Paula Aamli, London, UK
Golden Shovel, after Robert Lopez and Jeff Marx
My initial excitement at working there is
gone, obliterated by compromises. A
harsh critic of my life might define
this discomfort as envy, a failure to finesse
my way past the point that delineates
deciders from decided-abouts. Between
these two realms is a vast chasm and I agree,
younger me longed to live in clover
with the higher-ups. Now I understand,
even my own middling life looks like a
fantasy. Random chance was my friend.
Today, in mid-life, in central London, I stand
staring at the plants in our garden. There's
a foxglove exploding with purple bells, so alive.
All week I have watched it unfurl its finery,
slowly stretching from the leafiness
of its broad base, up towards the blue line
of the sky. In the brief beat between
glory and decay is this plant's reality.
Its whole point of being is to be, and
this is what I envy. Whilst I pretend
to be at peace, I have lost faith in the grand
unfurling of purpose through history. Youth
wants so much, strives so much and never
believes in age, death or failing. You know
that's how youth is supposed to be, still
certain of a place in the unfolding story.
Youth's future is a promise we should not breach
but our youth see an end approaching. They
know we will have to teach ourselves to stop
choking the ocean and uprooting the trees. If
the old story of repentance was ever true, it
is surely true today. Is there a way to wash
our carbon sins away? That would be worth
the cost of conversion. Can we change the
course we have been setting? An up-hill
path, steepening the more we resist the climb.

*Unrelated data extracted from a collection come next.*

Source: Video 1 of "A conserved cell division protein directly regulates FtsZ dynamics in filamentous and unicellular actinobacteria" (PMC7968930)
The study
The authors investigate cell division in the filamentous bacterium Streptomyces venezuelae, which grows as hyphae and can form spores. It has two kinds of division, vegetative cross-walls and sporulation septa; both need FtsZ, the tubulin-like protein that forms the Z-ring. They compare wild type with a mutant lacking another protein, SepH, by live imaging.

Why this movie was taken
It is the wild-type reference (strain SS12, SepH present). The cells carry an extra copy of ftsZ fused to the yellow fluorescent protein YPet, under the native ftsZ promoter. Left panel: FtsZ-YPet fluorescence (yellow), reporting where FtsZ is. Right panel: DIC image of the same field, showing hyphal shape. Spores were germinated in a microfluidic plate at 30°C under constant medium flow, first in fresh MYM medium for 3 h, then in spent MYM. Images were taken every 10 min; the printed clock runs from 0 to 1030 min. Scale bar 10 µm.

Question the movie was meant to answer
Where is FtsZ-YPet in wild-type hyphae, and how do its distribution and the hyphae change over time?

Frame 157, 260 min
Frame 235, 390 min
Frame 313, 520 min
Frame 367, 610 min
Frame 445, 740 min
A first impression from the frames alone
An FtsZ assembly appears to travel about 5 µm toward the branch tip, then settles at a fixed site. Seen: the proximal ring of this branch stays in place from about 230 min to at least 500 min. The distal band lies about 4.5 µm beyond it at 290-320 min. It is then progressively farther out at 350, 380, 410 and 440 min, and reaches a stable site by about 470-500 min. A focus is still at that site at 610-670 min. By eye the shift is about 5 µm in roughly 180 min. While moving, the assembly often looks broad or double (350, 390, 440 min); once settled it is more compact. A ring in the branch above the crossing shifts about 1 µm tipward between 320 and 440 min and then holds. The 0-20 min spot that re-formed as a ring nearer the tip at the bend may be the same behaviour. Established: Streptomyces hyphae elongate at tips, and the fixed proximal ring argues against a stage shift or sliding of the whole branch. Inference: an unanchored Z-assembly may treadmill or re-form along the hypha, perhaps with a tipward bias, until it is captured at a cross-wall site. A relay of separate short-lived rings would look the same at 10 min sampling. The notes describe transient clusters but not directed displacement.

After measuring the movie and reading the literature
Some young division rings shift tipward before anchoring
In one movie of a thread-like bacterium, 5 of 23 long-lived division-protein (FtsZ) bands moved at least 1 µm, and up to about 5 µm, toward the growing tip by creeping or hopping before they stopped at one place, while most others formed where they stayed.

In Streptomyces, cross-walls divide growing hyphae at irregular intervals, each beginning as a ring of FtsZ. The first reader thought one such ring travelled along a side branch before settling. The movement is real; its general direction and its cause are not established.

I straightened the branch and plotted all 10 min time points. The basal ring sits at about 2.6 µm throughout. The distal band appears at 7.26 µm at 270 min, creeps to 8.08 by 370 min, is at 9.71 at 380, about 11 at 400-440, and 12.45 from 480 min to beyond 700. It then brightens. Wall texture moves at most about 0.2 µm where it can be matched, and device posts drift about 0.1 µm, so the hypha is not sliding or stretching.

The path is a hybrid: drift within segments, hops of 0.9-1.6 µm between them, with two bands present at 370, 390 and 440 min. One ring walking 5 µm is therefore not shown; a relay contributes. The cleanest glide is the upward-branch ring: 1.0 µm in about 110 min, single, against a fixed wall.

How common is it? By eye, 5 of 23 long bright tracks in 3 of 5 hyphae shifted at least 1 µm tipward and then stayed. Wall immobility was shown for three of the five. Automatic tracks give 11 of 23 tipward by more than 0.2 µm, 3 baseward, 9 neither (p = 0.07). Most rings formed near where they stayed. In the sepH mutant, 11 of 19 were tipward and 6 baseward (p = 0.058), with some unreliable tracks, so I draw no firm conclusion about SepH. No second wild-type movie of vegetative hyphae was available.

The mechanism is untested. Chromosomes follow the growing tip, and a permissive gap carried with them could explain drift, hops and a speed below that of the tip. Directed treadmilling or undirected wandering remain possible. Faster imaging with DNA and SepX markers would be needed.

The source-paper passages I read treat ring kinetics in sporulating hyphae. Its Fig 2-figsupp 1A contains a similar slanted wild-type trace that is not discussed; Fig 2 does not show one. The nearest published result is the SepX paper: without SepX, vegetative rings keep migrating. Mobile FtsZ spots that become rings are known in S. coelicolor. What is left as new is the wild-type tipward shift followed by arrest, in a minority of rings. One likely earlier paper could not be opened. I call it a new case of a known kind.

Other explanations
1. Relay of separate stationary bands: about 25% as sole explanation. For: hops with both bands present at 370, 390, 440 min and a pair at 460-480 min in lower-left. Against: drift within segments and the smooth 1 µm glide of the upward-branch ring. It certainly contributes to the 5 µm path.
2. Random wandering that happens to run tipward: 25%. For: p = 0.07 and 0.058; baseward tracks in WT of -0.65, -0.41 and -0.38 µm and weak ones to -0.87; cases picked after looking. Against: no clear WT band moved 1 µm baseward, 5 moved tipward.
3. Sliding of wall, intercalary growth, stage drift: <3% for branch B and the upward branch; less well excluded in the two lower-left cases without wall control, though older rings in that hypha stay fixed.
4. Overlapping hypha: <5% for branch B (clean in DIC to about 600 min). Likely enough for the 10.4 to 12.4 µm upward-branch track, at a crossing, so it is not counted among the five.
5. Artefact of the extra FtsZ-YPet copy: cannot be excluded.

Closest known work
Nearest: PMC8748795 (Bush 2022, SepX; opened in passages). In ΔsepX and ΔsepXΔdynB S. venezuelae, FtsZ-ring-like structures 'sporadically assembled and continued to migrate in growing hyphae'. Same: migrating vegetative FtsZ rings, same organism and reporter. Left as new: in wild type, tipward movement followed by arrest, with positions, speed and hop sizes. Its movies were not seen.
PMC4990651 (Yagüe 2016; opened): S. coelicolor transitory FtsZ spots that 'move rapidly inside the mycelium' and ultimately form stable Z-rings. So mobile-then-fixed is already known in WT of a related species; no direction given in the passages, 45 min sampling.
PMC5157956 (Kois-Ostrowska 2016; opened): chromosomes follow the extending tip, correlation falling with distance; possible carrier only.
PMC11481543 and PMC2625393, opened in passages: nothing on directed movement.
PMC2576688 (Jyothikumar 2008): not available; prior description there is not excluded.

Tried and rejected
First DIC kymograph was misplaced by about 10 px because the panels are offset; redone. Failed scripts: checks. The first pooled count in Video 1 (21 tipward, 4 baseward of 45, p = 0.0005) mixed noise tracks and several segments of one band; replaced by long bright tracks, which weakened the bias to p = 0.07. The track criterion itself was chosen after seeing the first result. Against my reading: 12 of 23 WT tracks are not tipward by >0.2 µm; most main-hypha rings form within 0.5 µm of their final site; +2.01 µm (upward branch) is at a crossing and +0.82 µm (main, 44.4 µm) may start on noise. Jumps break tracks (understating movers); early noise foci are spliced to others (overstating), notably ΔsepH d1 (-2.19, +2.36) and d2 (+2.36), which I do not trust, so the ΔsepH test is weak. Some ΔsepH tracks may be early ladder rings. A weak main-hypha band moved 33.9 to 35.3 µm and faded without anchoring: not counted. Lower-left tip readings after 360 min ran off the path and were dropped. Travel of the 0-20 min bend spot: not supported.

I am encouraged by the rising clamour. There's
“boardroom chit-chat” about nature, perhaps a
sign of hope, whatever the motivation. Fine
if capitalism “saves the planet”, if we confine
the level of pay-off flowing to the rich? Holiness
has always been a negotiation between
need and expectation. And still the foxglove
continues to unfurl, to make its brief stand,
stretching vainly to connect earth and sky. A
yearly ritual in which Nature happily wastes
energy from the sun on this brief burst of
life-becoming-compost. And tell me, at your
own end, will you account so well for your time?

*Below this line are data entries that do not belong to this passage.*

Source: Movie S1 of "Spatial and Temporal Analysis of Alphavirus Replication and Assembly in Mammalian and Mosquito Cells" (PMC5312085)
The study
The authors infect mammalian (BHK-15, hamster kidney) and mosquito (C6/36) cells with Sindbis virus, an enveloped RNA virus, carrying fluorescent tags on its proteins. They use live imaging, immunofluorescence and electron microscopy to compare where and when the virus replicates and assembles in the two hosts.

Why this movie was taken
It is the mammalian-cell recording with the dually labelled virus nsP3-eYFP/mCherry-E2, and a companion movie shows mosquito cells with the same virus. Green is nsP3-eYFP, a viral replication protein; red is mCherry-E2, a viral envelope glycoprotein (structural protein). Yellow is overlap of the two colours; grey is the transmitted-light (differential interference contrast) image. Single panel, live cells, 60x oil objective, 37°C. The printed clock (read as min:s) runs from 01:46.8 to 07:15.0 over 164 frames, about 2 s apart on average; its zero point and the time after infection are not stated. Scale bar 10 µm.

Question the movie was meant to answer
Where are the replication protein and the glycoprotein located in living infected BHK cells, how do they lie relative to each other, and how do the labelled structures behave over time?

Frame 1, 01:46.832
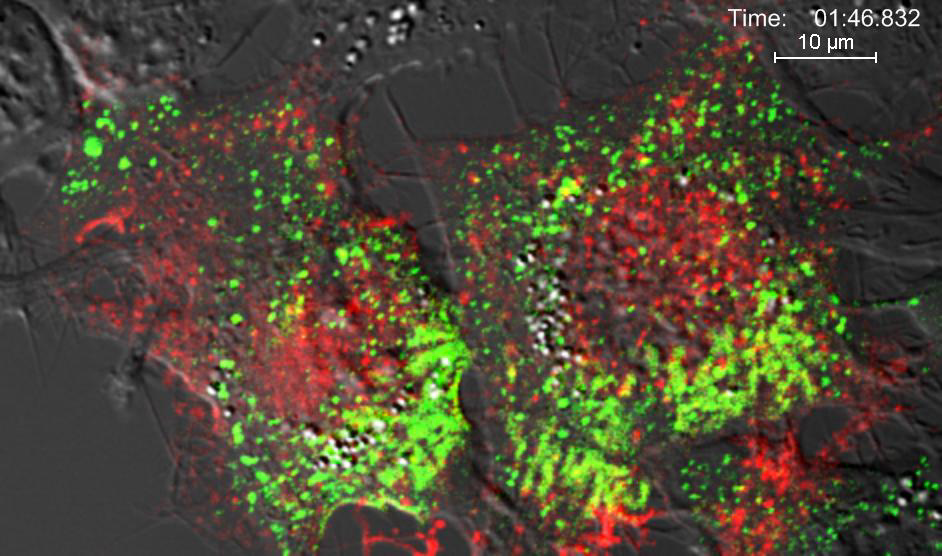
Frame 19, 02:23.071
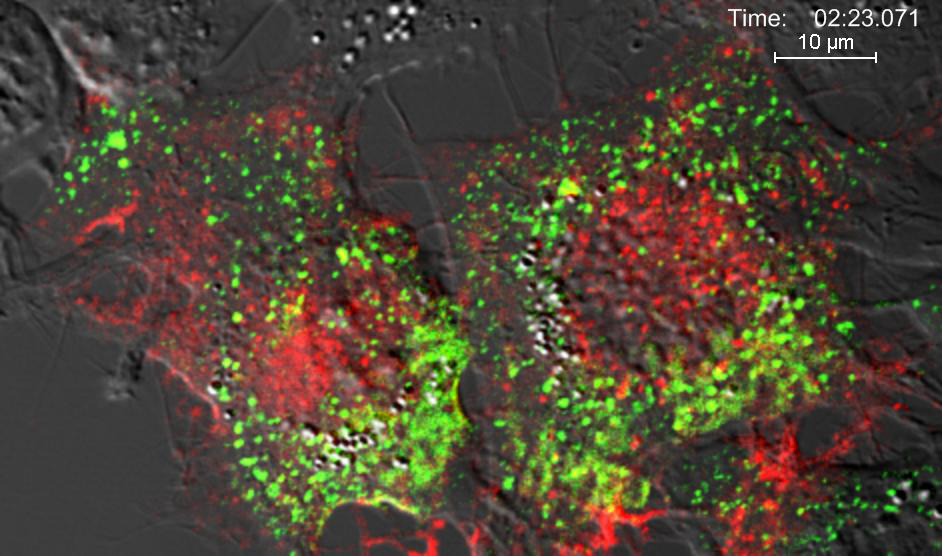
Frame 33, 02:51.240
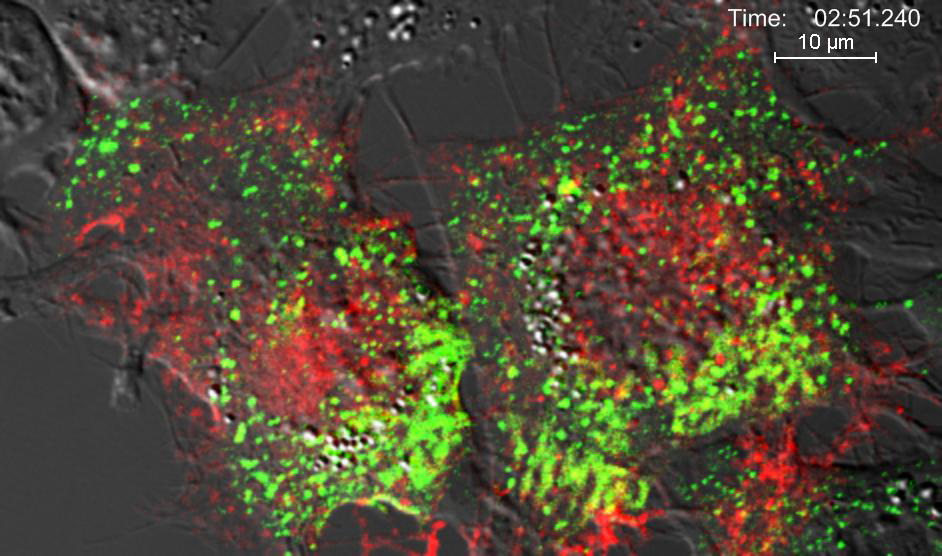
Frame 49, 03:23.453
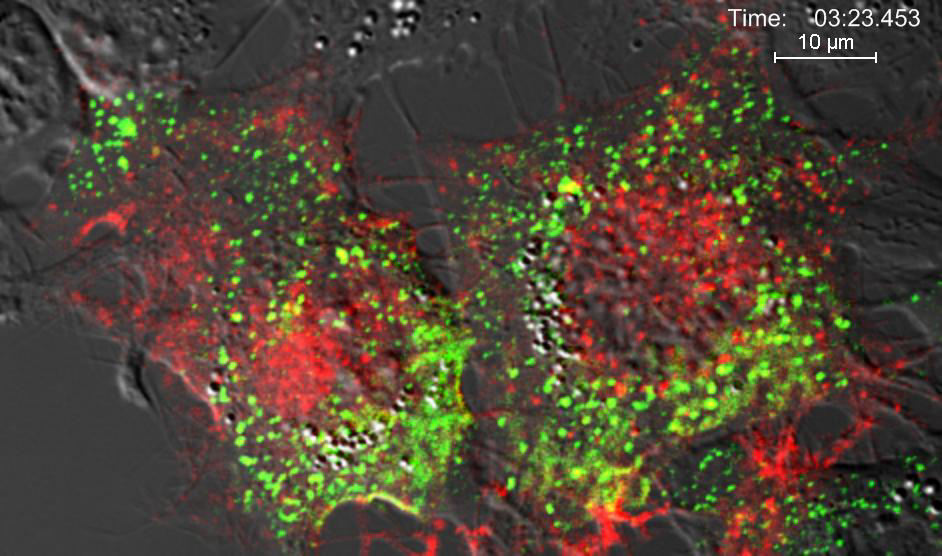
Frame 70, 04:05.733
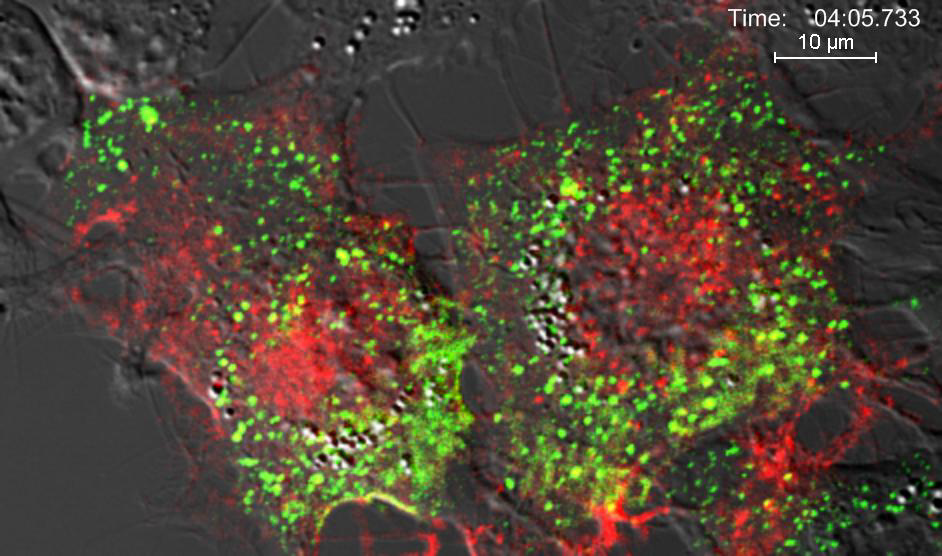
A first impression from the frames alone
NsP3 sheets carry regular stripes about 1.5–2 µm apart and appear to lie in a thin layer, perhaps on the substrate side. Seen: the sheets show near-parallel bars (clear in frames 1–14, 33–47) with some E2 overlap. The bars blur and return in the same places within seconds, then stay diffuse after about frame 70. The background does not mention such order. Seen: the E2-rich fibres in the cell-free gap under the left cell's concave edge are strongest in the same early part of the movie and weaken later. Inference: if those fibres are adherent, the striped layer is near the basal membrane, and the stripes could be replication membranes filling the spaces between stress fibres or adhesions, or lying along membrane folds. Established: alphavirus spherules form at the plasma membrane. The one-sided placement is also unexplained.

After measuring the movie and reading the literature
Viral replication protein forms bars in one patch
In one patch of one Sindbis-infected hamster cell, a viral replication protein forms about five roughly parallel bars that also appear to carry the viral surface protein, within a thin layer that is probably low in the cell near the glass.

What cannot be tested here comes first: these cells have no z-stack, actin label or membrane dye, so the position on the glass side and any role of stress fibres stay inference.

Two large infected BHK cells carry dense one-sided patches of the replication protein nsP3. The first reader saw regular stripes throughout them. Clear bars exist in 1 of 5 regions measured, in one cell. There, spacing is 1.55-1.59 um and orientation coherence 0.58-0.66, against 0.01-0.14 in control areas in the same frames; but the puncta control reached 0.38 later in the movie, so the weak order in other sheets (up to 0.36) means nothing. Five bars are separated by gaps of 1.1 to 2.0 um. They are roughly parallel rather than regular.

The fading and return is focus. The 3 of 3 sheets measured, in two cells, brighten and dim together (r 0.98-0.99), including the dip at frames 25-26 and the step after frame 47. Edge E2, fibres in the gap and two cell-free DIC areas follow, while Golgi-like E2 (-0.86) and lipid droplets (-0.63) do the opposite. A focal plane rising from a low layer into the cell body explains this best. Not every trace agrees: two other DIC areas barely follow (0.27, 0.26), the star-shaped E2 junction does not (-0.30), and green puncta at the top of the right cell (0.69) and E2 over the nucleus (0.64) partly follow. A thin low layer is likely, not proved.

E2 does not fill the gaps. It peaks with nsP3 (zero-lag 0.83-0.91), with a red/green slope of 0.34 against 0.09-0.13 at isolated green puncta. The two ratios were computed differently and some green is clipped, so E2 in the bars is probable only. The authors place both proteins on the plasma membrane, so shared membrane would be no surprise.

The cause of the gaps is untested. The DIC image shows no matching lines. Infected BHK cells have actin fibres (Fig. 3F), but replication markers were not imaged with actin.

Fig. 7A shows the same bars without comment, and Fig. 3A and 3C show one-sided, branched dsRNA patches. The patches are therefore already in the source. Bars appeared in 0 of 3 other movies, a weak negative. Nearest opened papers are the source and a review describing plasma-membrane spherules with actin-dependent uptake. What is left as new is small: one barred patch, in-phase E2, and focus evidence for a thin layer.

Next test: TIRF or z-stacks with actin and membrane dye.

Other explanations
1. Chance alignment in a branched network of patches. For: 1 of 5 regions barred, uneven gaps, branched dsRNA patches in fixed cells. Against: coherence 0.58-0.66, above every control value including 0.38. About 0.4.
2. Cortical ER or flattened vesicles holding both proteins. Cannot be excluded by light microscopy; the paper's TEM puts spherules on plasma membrane and CPV-I. About 0.2.
3. Vesicles lined up on cytoskeletal tracks. Against: bars are continuous and round puncta remain when they fade. About 0.1.
4. Bleed-through makes all red in the bars. Against: slope 0.34 vs 0.09-0.13, with the caveats above. About 0.2.
5. Real dissolution at frames 48-49. Against: simultaneous in two cells, with opposite change in Golgi and droplets. About 0.07; slow change later is not excluded.
6. Compression or scan artefact. Against: oblique and confined to one patch. Under 0.03.

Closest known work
Nearest opened: PMC5312085 (source): nsP3 at the plasma membrane and images of one-sided dsRNA/nsP3 patches. Left as new: only the barred order of one patch, its in-phase E2, and the focus evidence for a thin low layer.
PMC8399458 (opened in passages): review; spherules on the plasma membrane, taken up in a PI3-kinase/actin-dependent way; same compartment, no barred arrangement in the passages read.
PMC12005498 (opened in passages): SFV nsP3 neighbours include cytoskeletal and membrane-remodelling proteins; no bars in the passages read. It cites Spuul et al. 2010 (PMC2897599), not opened.
PMC9633065, PMC9239085 (abstract openings only): chikungunya spherules at the plasma membrane. PMC11231315 (abstract opening only): fibroblast cortex has distinct spectrin meshwork densities; no virus.
Searches reached only open PMC titles and abstracts; older Sindbis nsP3 imaging papers did not come up.

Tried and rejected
Repeated frames: none. DIC folds under the bars: no match, largest |r| 0.20 over shifts. E2 filling the gaps between bars: rejected, in phase. Stripes in all sheets: rejected, 1 of 5 regions. Late loss as bar-specific: rejected, control puncta lose their pattern too. Green trace along the left cell's concave edge: unusable, box nearly empty (1-2), r 0.20. E2 intensity in the barred patch (r 0.87) not used as independent evidence, since bleed-through contributes.

Dr Paula Aamli is a Humanities graduate with a Masters in Sustainability and a Doctorate in Organisational Change. Paula is originally from Wales, then Manchester, now living in London, UK. Paula's doctoral thesis, “Working through climate grief: A first-person poetic inquiry”, explores individual and institutional responses to the emerging climate crisis, using arts-based research and poetry. Paula has had poems published, or accepted for publication, in Allegro Poetry Magazine, Dissonance Magazine, Paddler Press, Shot Glass (a poetry journal of short verse), and Wingless Dreamer.